(ENTRIES PROVIDED begins)

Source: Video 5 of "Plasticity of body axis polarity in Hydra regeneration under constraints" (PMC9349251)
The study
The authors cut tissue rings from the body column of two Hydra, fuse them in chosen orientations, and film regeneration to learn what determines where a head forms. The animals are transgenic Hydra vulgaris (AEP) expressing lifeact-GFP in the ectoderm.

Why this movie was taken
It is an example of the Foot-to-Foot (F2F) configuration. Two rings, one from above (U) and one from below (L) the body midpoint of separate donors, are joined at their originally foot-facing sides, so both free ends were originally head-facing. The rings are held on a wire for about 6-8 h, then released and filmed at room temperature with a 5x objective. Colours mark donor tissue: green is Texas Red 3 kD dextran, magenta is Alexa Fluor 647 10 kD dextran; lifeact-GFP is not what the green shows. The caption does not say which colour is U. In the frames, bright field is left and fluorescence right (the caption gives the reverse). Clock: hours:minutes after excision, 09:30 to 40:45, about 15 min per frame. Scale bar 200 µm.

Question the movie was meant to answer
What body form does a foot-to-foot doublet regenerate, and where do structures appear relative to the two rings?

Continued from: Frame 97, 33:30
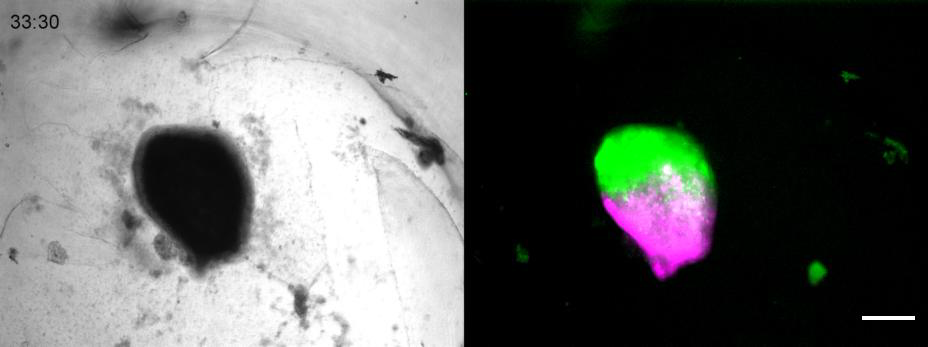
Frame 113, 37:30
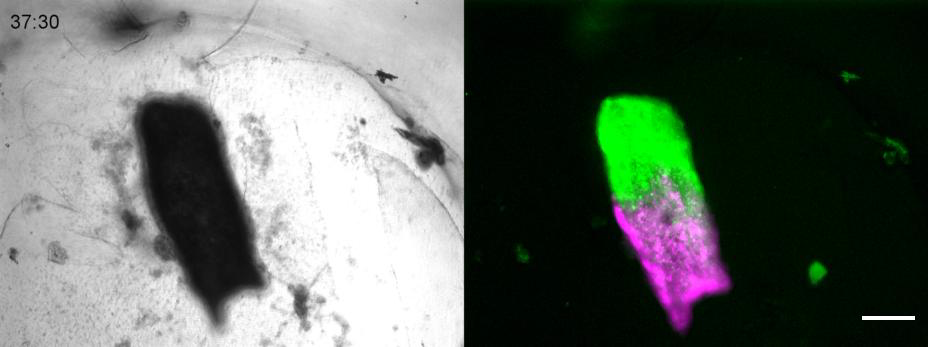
The doublet is now probably building a head at its Alexa 647 end, with the earlier nub most likely an early tentacle. The nub grows into a tapered projection roughly 0.1-0.15 mm long. It survives a stretch to about 0.8 mm at 34:15, a strong contraction into a squat body at 36:45, and re-extension to almost 0.9 mm, including the nub, by 37:30. It sits to one side of the end, which favours a tentacle over a central mouth cone or foot. A second, shorter point shows on the opposite side at 34:15 and again from 35:30, is lost in the 36:45 contraction and is sharp at 37:30, so it is only a possible second tentacle.

These large reversals along one axis fit muscle-process contraction in a body becoming tube-like. The Texas Red end stays blunt, with no clear head or foot.

The Alexa 647 face stays mottled both short and long, so stretch alone cannot explain it; uneven label retention, or cells rearranging between layers, might.

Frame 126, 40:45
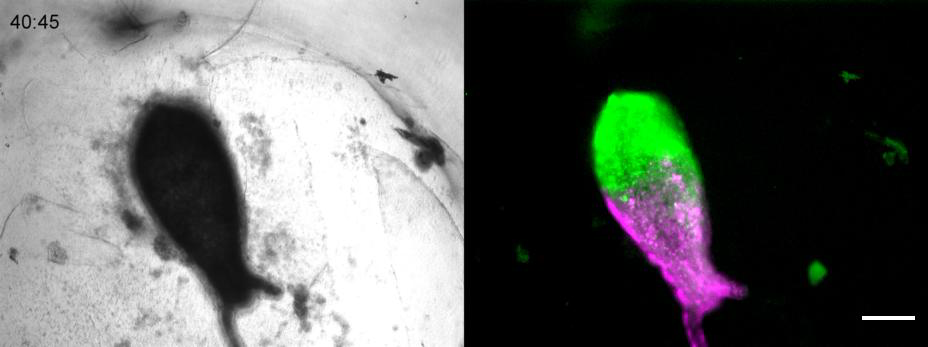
The doublet has now almost certainly regenerated a head at its Alexa 647 end. By 40:45 the earlier nub is a slender tentacle leaving the field, and the second point is a finger-like projection about 0.15 mm long, beyond a narrowed neck. A blunt dome bulges between their bases, where a mouth cone would lie, but no mouth is resolved. The dome and both projections carry Alexa 647 signal, so this ring builds the head on its originally head-facing side, keeping its polarity. The published description of this movie reports one head, on the U side, so the Alexa 647 ring is most likely the U ring.

Powerful muscle-process contractions act along a single axis: the body shrinks to a squat form at 37:45-38:00, stretches to at least 1.1 mm by 38:45-39:00, and at 39:15 shortens by about a quarter or more between the bright-field and fluorescence exposures. Such speed is muscular. The Texas Red end shifts less than the head end, as if held by adhesion, and remains smooth and tentacle-free. One shared axis with reversed polarity in the Texas Red ring is plausible, but no foot is visible to confirm it.

The donor seam persists. The Alexa 647 mottling disappears at 37:45-38:00 and later returns, so tissue thickness or view probably contributes, weakening the earlier case for cell rearrangement.

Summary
The doublet closes two tissue rings with opposing polarities into one epithelial shell, and by the end behaves as a single body axis. At 09:30 it is a smooth spheroid with Texas Red and Alexa 647 tissue at opposite poles. It sheds mostly dye-poor material from about 11:45 to 15:15, probably dead cells or lumen contents. Until about 25:30 it rolls, travels and repeatedly stretches, bends and rounds up within 15-30 minutes, reaching about 0.67 mm at 16:15 and losing it by 16:30, too reversibly for growth and as expected of epithelial muscle processes. From about 25:45 it abruptly stays in place and shortens and stretches along the line between donor poles. A lasting nub appears at the Alexa 647 pole by 32:15, persists through strong contractions, and becomes a slender tentacle by 40:45, with a shorter projection beside it. This end is almost certainly a head, probably with a local Wnt-based organizer, as known from intact Hydra. The seam persists throughout, so patterning occurs without wholesale mixing of the rings.

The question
The F2F doublet regenerates one elongated body with one visible head, at the free, originally head-facing end of the Alexa 647 ring (32:15-40:45, clearest at 40:45). That ring therefore keeps its polarity. The published description of this movie reports normal morphology with a single head on the U side, so the Alexa 647 ring is most likely U: the head formed where head-facing polarity and origin nearest the old head coincide. No tentacles form at the Texas Red end, also originally head-facing, or at the seam, and no foot appears at the seam, where both foot-facing sides met. Normal morphology would require the Texas Red ring to reverse polarity and make a foot at its free end; no foot is identifiable by 40:45, so the frames alone do not show this. The outcome is not fixed by the configuration: in the paper's Movie 6 another F2F doublet grows heads at both ends. One movie cannot show that inherited position decided the winner.

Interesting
1. The head is late. The first lasting nub appears at 32:15, whereas small lasting projections are visible from about 16:30 to 18:30 in the oriented doublet of Movie 3, and one end of the two-headed F2F doublet of Movie 6 has distinct projections by 20:30. Competition between the two head-facing ends could delay an organizer, but Movie 6 shows that F2F geometry alone need not, and small size or wound damage could also slow it. I am confident of the times and unsure of the cause. Comparing head timing across many one-headed and two-headed F2F doublets with a Wnt3 reporter could test this.

2. Travel and rolling nearly stop at 25:45, more than six hours before the nub, and the Texas Red pole shifts less than the head end during late contractions. It may be adhering through early basal disc cells, which secrete glue (PMC5080974); in Hydra spheroids the foot pole appears to be specified faster than the mouth organizer (PMC8664257). That would support early polarity reversal in this ring. Snagging in debris could look the same, and unlike the foot of Movie 3 this end never narrows. Confidence in the stop is high, in the cause low. Peroxidase staining for basal disc cells and a gentle flow test would distinguish these.

3. The projections appear unequally: one is distinct at 32:15, while the other is only intermittent at 34:15-37:30 and still short at 40:45. Uneven head-forming potential around the ring could stagger tentacle formation, though viewing angle could hide others. Confidence is moderate. Multi-angle imaging with a tentacle marker, compared with single-ring controls, would test this.

(ENTRIES PROVIDED ends)

→ WHAT IS EXPECTED
All of the material above must be given again verbatim, except for the pictures.

→ RESPONSE
Source: Video 5 of "Plasticity of body axis polarity in Hydra regeneration under constraints" (PMC9349251)
The study
The authors cut tissue rings from the body column of two Hydra, fuse them in chosen orientations, and film regeneration to learn what determines where a head forms. The animals are transgenic Hydra vulgaris (AEP) expressing lifeact-GFP in the ectoderm.

Why this movie was taken
It is an example of the Foot-to-Foot (F2F) configuration. Two rings, one from above (U) and one from below (L) the body midpoint of separate donors, are joined at their originally foot-facing sides, so both free ends were originally head-facing. The rings are held on a wire for about 6-8 h, then released and filmed at room temperature with a 5x objective. Colours mark donor tissue: green is Texas Red 3 kD dextran, magenta is Alexa Fluor 647 10 kD dextran; lifeact-GFP is not what the green shows. The caption does not say which colour is U. In the frames, bright field is left and fluorescence right (the caption gives the reverse). Clock: hours:minutes after excision, 09:30 to 40:45, about 15 min per frame. Scale bar 200 µm.

Question the movie was meant to answer
What body form does a foot-to-foot doublet regenerate, and where do structures appear relative to the two rings?

Continued from: Frame 97, 33:30
Frame 113, 37:30
The doublet is now probably building a head at its Alexa 647 end, with the earlier nub most likely an early tentacle. The nub grows into a tapered projection roughly 0.1-0.15 mm long. It survives a stretch to about 0.8 mm at 34:15, a strong contraction into a squat body at 36:45, and re-extension to almost 0.9 mm, including the nub, by 37:30. It sits to one side of the end, which favours a tentacle over a central mouth cone or foot. A second, shorter point shows on the opposite side at 34:15 and again from 35:30, is lost in the 36:45 contraction and is sharp at 37:30, so it is only a possible second tentacle.

These large reversals along one axis fit muscle-process contraction in a body becoming tube-like. The Texas Red end stays blunt, with no clear head or foot.

The Alexa 647 face stays mottled both short and long, so stretch alone cannot explain it; uneven label retention, or cells rearranging between layers, might.

Frame 126, 40:45
The doublet has now almost certainly regenerated a head at its Alexa 647 end. By 40:45 the earlier nub is a slender tentacle leaving the field, and the second point is a finger-like projection about 0.15 mm long, beyond a narrowed neck. A blunt dome bulges between their bases, where a mouth cone would lie, but no mouth is resolved. The dome and both projections carry Alexa 647 signal, so this ring builds the head on its originally head-facing side, keeping its polarity. The published description of this movie reports one head, on the U side, so the Alexa 647 ring is most likely the U ring.

Powerful muscle-process contractions act along a single axis: the body shrinks to a squat form at 37:45-38:00, stretches to at least 1.1 mm by 38:45-39:00, and at 39:15 shortens by about a quarter or more between the bright-field and fluorescence exposures. Such speed is muscular. The Texas Red end shifts less than the head end, as if held by adhesion, and remains smooth and tentacle-free. One shared axis with reversed polarity in the Texas Red ring is plausible, but no foot is visible to confirm it.

The donor seam persists. The Alexa 647 mottling disappears at 37:45-38:00 and later returns, so tissue thickness or view probably contributes, weakening the earlier case for cell rearrangement.

Summary
The doublet closes two tissue rings with opposing polarities into one epithelial shell, and by the end behaves as a single body axis. At 09:30 it is a smooth spheroid with Texas Red and Alexa 647 tissue at opposite poles. It sheds mostly dye-poor material from about 11:45 to 15:15, probably dead cells or lumen contents. Until about 25:30 it rolls, travels and repeatedly stretches, bends and rounds up within 15-30 minutes, reaching about 0.67 mm at 16:15 and losing it by 16:30, too reversibly for growth and as expected of epithelial muscle processes. From about 25:45 it abruptly stays in place and shortens and stretches along the line between donor poles. A lasting nub appears at the Alexa 647 pole by 32:15, persists through strong contractions, and becomes a slender tentacle by 40:45, with a shorter projection beside it. This end is almost certainly a head, probably with a local Wnt-based organizer, as known from intact Hydra. The seam persists throughout, so patterning occurs without wholesale mixing of the rings.

The question
The F2F doublet regenerates one elongated body with one visible head, at the free, originally head-facing end of the Alexa 647 ring (32:15-40:45, clearest at 40:45). That ring therefore keeps its polarity. The published description of this movie reports normal morphology with a single head on the U side, so the Alexa 647 ring is most likely U: the head formed where head-facing polarity and origin nearest the old head coincide. No tentacles form at the Texas Red end, also originally head-facing, or at the seam, and no foot appears at the seam, where both foot-facing sides met. Normal morphology would require the Texas Red ring to reverse polarity and make a foot at its free end; no foot is identifiable by 40:45, so the frames alone do not show this. The outcome is not fixed by the configuration: in the paper's Movie 6 another F2F doublet grows heads at both ends. One movie cannot show that inherited position decided the winner.

Interesting
1. The head is late. The first lasting nub appears at 32:15, whereas small lasting projections are visible from about 16:30 to 18:30 in the oriented doublet of Movie 3, and one end of the two-headed F2F doublet of Movie 6 has distinct projections by 20:30. Competition between the two head-facing ends could delay an organizer, but Movie 6 shows that F2F geometry alone need not, and small size or wound damage could also slow it. I am confident of the times and unsure of the cause. Comparing head timing across many one-headed and two-headed F2F doublets with a Wnt3 reporter could test this.

2. Travel and rolling nearly stop at 25:45, more than six hours before the nub, and the Texas Red pole shifts less than the head end during late contractions. It may be adhering through early basal disc cells, which secrete glue (PMC5080974); in Hydra spheroids the foot pole appears to be specified faster than the mouth organizer (PMC8664257). That would support early polarity reversal in this ring. Snagging in debris could look the same, and unlike the foot of Movie 3 this end never narrows. Confidence in the stop is high, in the cause low. Peroxidase staining for basal disc cells and a gentle flow test would distinguish these.

3. The projections appear unequally: one is distinct at 32:15, while the other is only intermittent at 34:15-37:30 and still short at 40:45. Uneven head-forming potential around the ring could stagger tentacle formation, though viewing angle could hide others. Confidence is moderate. Multi-angle imaging with a tentacle marker, compared with single-ring controls, would test this.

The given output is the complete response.